Dördüncüsü yolsuzluk ve suistimale karşı şeffaflık ve hesap verebilirlik. Nasıl iki hidrojen atomunu bir oksijen atomuyla bağladığımızda su elde edersek, ilk üç maddedeki iş yapış türünü uyguladığımızda da yolsuzluk ve suistimalle karşılaşmamız adeta hayatın bir kanunu. İnsanlık tarihinin pek çok sayfası (hükümdara karşı parlamentoların ortaya çıkışı, kuvvetler ayrılığı) bunun panzehrinin güçlü kurumlar ve güçlü kurallara dayanan şeffaflık ve hesap verebilirlik olduğunu net şekilde gösteriyor.
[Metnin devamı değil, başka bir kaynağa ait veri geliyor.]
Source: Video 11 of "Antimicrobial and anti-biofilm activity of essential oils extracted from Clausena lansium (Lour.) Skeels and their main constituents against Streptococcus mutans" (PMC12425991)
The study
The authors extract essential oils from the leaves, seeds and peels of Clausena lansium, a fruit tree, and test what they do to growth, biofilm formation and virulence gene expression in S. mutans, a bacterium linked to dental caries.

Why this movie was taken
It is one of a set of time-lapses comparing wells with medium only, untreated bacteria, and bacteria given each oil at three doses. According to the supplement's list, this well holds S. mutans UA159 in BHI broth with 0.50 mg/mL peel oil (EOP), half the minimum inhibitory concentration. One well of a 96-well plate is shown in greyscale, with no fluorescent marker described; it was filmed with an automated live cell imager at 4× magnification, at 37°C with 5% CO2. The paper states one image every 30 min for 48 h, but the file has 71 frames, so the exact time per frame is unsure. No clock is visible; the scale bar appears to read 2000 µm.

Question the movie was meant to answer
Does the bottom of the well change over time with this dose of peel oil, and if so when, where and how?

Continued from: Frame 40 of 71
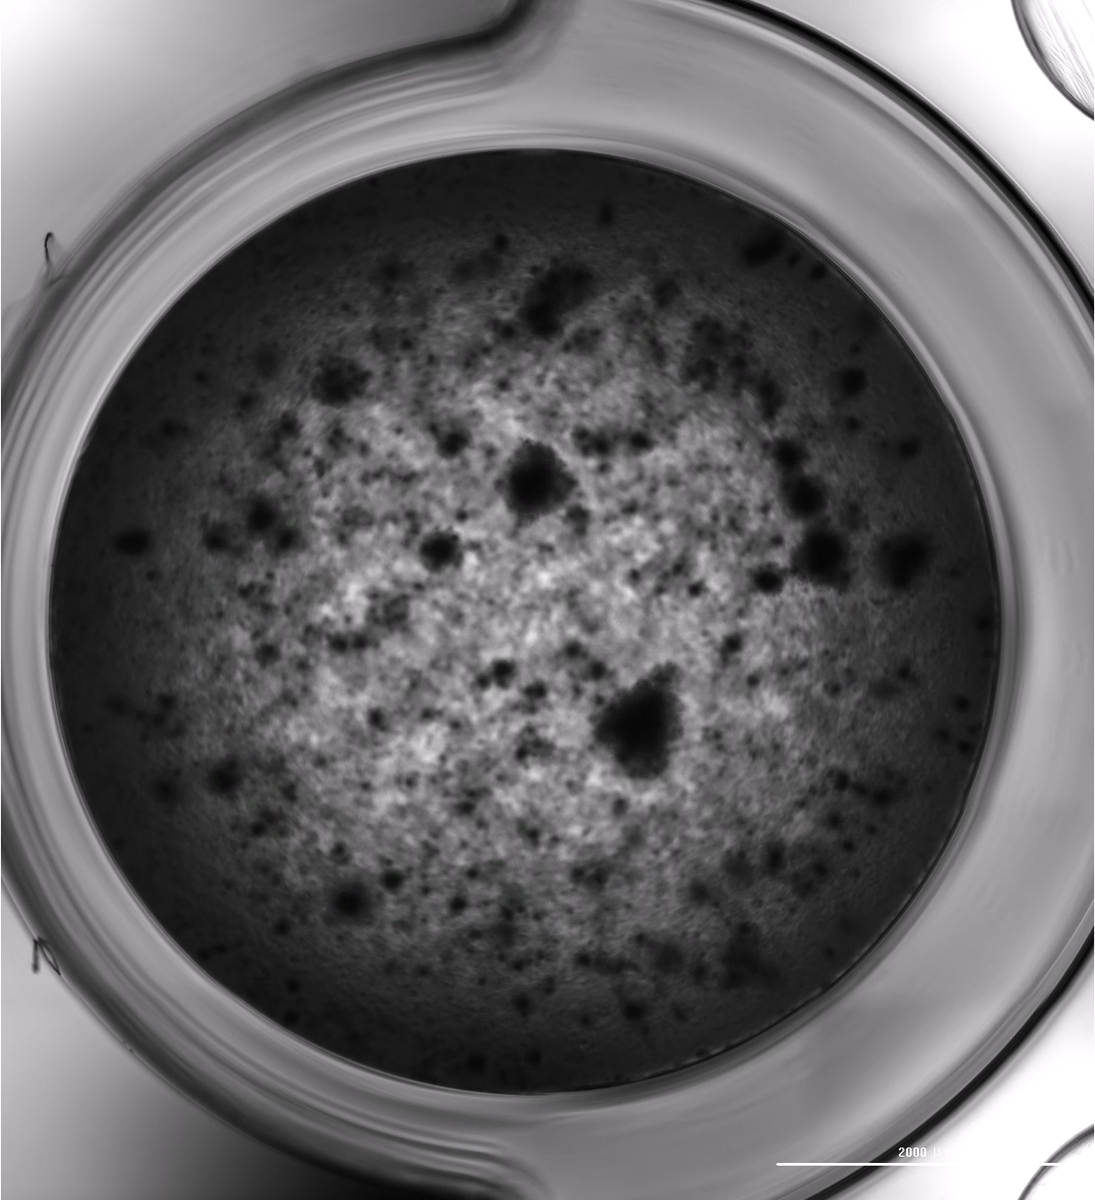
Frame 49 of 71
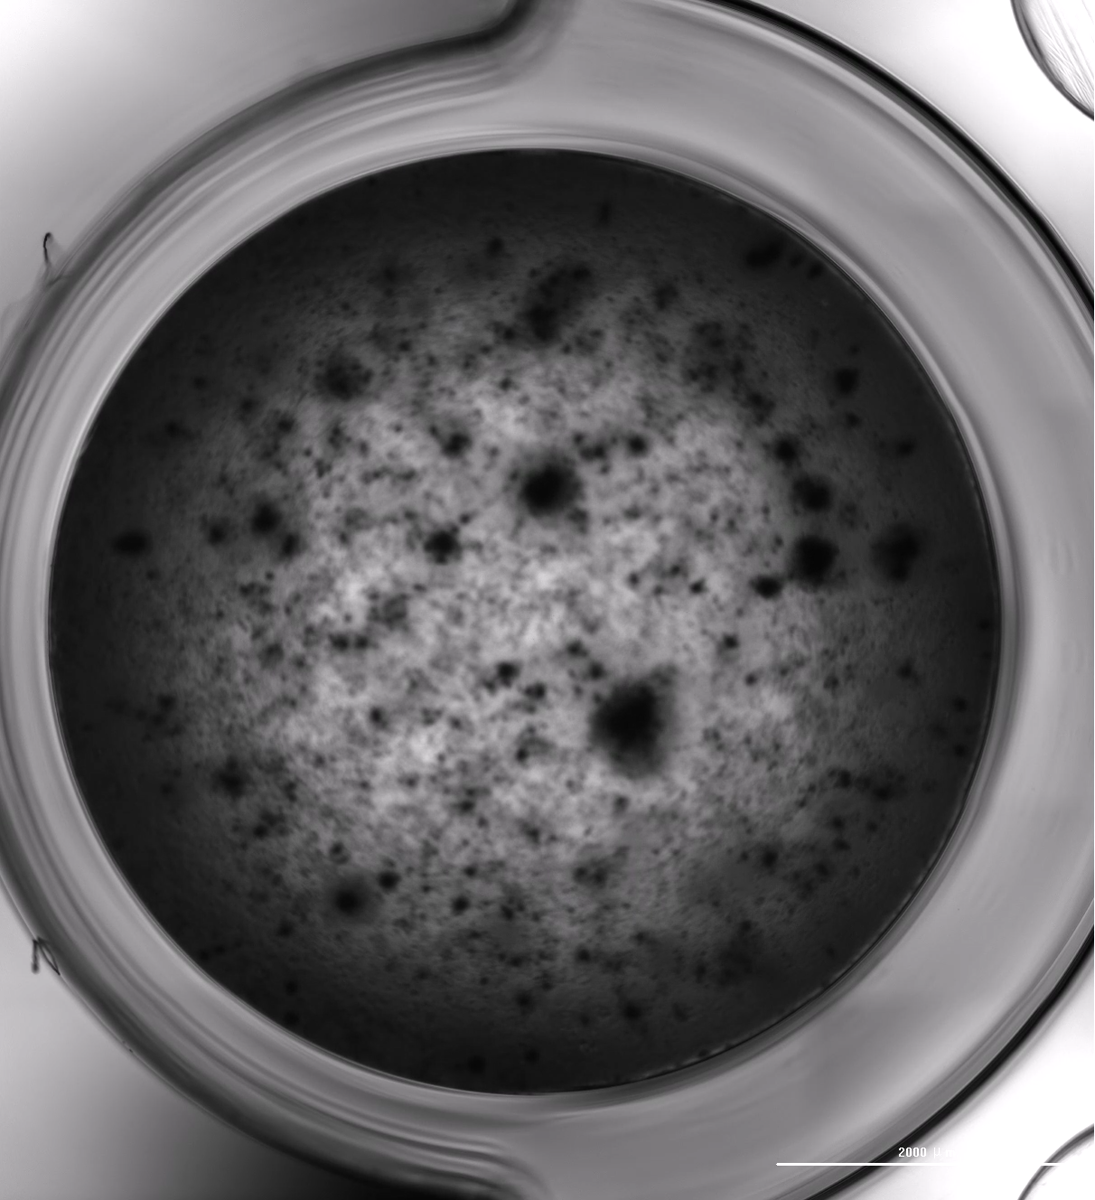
The culture is now losing structure rather than adding biomass: both the aggregates and the carpet have begun to loosen. From about frame 45 the colony above centre and the largest one lost their crisp, granular edges, and their opaque areas shrank by about a quarter, leaving darker cores in a hazy fringe; the largest lost most of its pointed tip. Several diffuse clumps nearer the wall also faded.

The small grains of the carpet stayed in place but became paler, losing roughly a fifth of their contrast, and a third beside the large aggregates on one side of the well. The pale gaps hardly changed, so light is being let through where cells were densest, and nothing has visibly filled the gaps. Blur across the whole well is unlikely, since compact clumps remain sharp.

Loosely joined chains slumping or shedding would explain this, as would some cells lysing. In other work, ageing *S. mutans* biofilms shed material in which surface adhesins have turned into amyloid (PMC9431626), and a signalling peptide makes some cells lyse (PMC10308232); neither is shown here, nor is an oil effect.

The colony above centre slid almost 0.1 mm, and the row that had begun to touch has reopened gaps. That contact was therefore not a lasting merger, which supports loose attachment.

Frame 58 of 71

Nihayet, ehliyetsizliğe karşı liyakat. Siyaset, toplum için problem çözmenin yeri. Günümüzün baş döndürücü değişimleri ve yepyeni meydan okumaları, yani "gerçek bekâ meseleleri', sembollere boğulmuş konuşmalarla hallolmayacak. Bunlarla baş edebilmenin yegâne yolu, milletlerin fırsat eşitliğine dayalı bir liyakatle yetenekli ve çalışkan insanların önünü açması ve onların katkılarından yararlanmaları.
Yeni siyaset sadece bir ambalaj faaliyetinden ibaret olmamalı. Nitekim, meseleye böyle yaklaşanların yapaylığını, propagandalarının ana hedefi olan Z kuşağının hissettiği de aşikâr.
Öte yandan, eski siyaset de sadece yaşla veya siyasette geçirilen süreyle alakalı bir konu değil (hele de yaş almış insanlara karşı acımasız bir ötekileştirmenin uygulandığı Covid-19 günlerinde bunu bilhassa belirtmek isterim). Uzun siyasi tecrübesi olup da yeni siyasetin önünü açan kişiler de var, genç ve siyasete yeni girmiş olmasına rağmen eski tarz siyaset yapanlar da.
Maharet hem üslup hem içerik anlamında yeni siyaseti net bir çerçeveye oturtmakta ve toplumun ihtiyaç ve taleplerini çözmekte. Yeni Kamusallık yazısının sonunda da belirtmiştim: "Einstein'in meşhur sözündeki gibi, problemleri onlara sebep olan yaklaşımlarla çözemeyiz. Baş döndürücü değişimleri (dijital dönüşüm, küreselleşme) ve yepyeni meydan okumaları (iklim krizi, negatif faiz, salgın) ancak yeni bir perspektifle, yeni kavramlarla ve yeni bir siyasetle aşabiliriz."
Mars'a gitmek gerçekten ilginç bir fikir. Ancak bir süre daha dünyamızda yaşamaya devam edeceğiz! Bize düşen, yeni siyaseti doğru kurgulamayı başarmak ve buradaki hayat tecrübemizi iyileştirmek.